→ **Task requirements**
Repeat the full listing, word for word.

________

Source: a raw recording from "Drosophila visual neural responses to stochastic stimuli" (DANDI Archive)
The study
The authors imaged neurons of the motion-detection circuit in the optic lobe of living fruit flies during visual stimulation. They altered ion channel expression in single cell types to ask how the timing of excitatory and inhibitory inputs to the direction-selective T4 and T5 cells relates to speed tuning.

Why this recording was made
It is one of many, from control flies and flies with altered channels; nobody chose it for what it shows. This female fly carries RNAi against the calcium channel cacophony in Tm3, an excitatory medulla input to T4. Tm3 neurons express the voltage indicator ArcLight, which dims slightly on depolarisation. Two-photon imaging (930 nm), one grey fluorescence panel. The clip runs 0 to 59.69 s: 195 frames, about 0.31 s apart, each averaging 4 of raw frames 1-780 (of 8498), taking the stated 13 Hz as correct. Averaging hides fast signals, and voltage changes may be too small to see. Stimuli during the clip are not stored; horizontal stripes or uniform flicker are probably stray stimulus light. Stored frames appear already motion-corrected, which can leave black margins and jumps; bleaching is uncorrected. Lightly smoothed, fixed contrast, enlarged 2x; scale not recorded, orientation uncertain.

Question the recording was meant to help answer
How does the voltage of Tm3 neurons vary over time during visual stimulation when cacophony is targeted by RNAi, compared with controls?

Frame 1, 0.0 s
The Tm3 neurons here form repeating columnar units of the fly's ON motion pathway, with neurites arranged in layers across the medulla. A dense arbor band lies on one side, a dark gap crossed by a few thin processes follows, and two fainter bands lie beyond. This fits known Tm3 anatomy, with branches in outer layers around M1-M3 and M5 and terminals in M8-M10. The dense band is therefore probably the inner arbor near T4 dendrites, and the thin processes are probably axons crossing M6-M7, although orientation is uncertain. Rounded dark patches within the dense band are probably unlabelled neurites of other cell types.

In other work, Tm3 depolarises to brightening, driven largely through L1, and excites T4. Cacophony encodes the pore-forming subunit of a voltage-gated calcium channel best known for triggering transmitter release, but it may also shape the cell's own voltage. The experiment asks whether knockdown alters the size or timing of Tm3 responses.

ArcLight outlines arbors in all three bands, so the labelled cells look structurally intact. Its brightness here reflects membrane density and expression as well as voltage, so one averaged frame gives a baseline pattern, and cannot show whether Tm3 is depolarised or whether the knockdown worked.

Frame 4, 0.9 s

________

→ **Answer for the task**
Source: a raw recording from "Drosophila visual neural responses to stochastic stimuli" (DANDI Archive)
The study
The authors imaged neurons of the motion-detection circuit in the optic lobe of living fruit flies during visual stimulation. They altered ion channel expression in single cell types to ask how the timing of excitatory and inhibitory inputs to the direction-selective T4 and T5 cells relates to speed tuning.

Why this recording was made
It is one of many, from control flies and flies with altered channels; nobody chose it for what it shows. This female fly carries RNAi against the calcium channel cacophony in Tm3, an excitatory medulla input to T4. Tm3 neurons express the voltage indicator ArcLight, which dims slightly on depolarisation. Two-photon imaging (930 nm), one grey fluorescence panel. The clip runs 0 to 59.69 s: 195 frames, about 0.31 s apart, each averaging 4 of raw frames 1-780 (of 8498), taking the stated 13 Hz as correct. Averaging hides fast signals, and voltage changes may be too small to see. Stimuli during the clip are not stored; horizontal stripes or uniform flicker are probably stray stimulus light. Stored frames appear already motion-corrected, which can leave black margins and jumps; bleaching is uncorrected. Lightly smoothed, fixed contrast, enlarged 2x; scale not recorded, orientation uncertain.

Question the recording was meant to help answer
How does the voltage of Tm3 neurons vary over time during visual stimulation when cacophony is targeted by RNAi, compared with controls?

Frame 1, 0.0 s
The Tm3 neurons here form repeating columnar units of the fly's ON motion pathway, with neurites arranged in layers across the medulla. A dense arbor band lies on one side, a dark gap crossed by a few thin processes follows, and two fainter bands lie beyond. This fits known Tm3 anatomy, with branches in outer layers around M1-M3 and M5 and terminals in M8-M10. The dense band is therefore probably the inner arbor near T4 dendrites, and the thin processes are probably axons crossing M6-M7, although orientation is uncertain. Rounded dark patches within the dense band are probably unlabelled neurites of other cell types.

In other work, Tm3 depolarises to brightening, driven largely through L1, and excites T4. Cacophony encodes the pore-forming subunit of a voltage-gated calcium channel best known for triggering transmitter release, but it may also shape the cell's own voltage. The experiment asks whether knockdown alters the size or timing of Tm3 responses.

ArcLight outlines arbors in all three bands, so the labelled cells look structurally intact. Its brightness here reflects membrane density and expression as well as voltage, so one averaged frame gives a baseline pattern, and cannot show whether Tm3 is depolarised or whether the knockdown worked.

Frame 4, 0.9 s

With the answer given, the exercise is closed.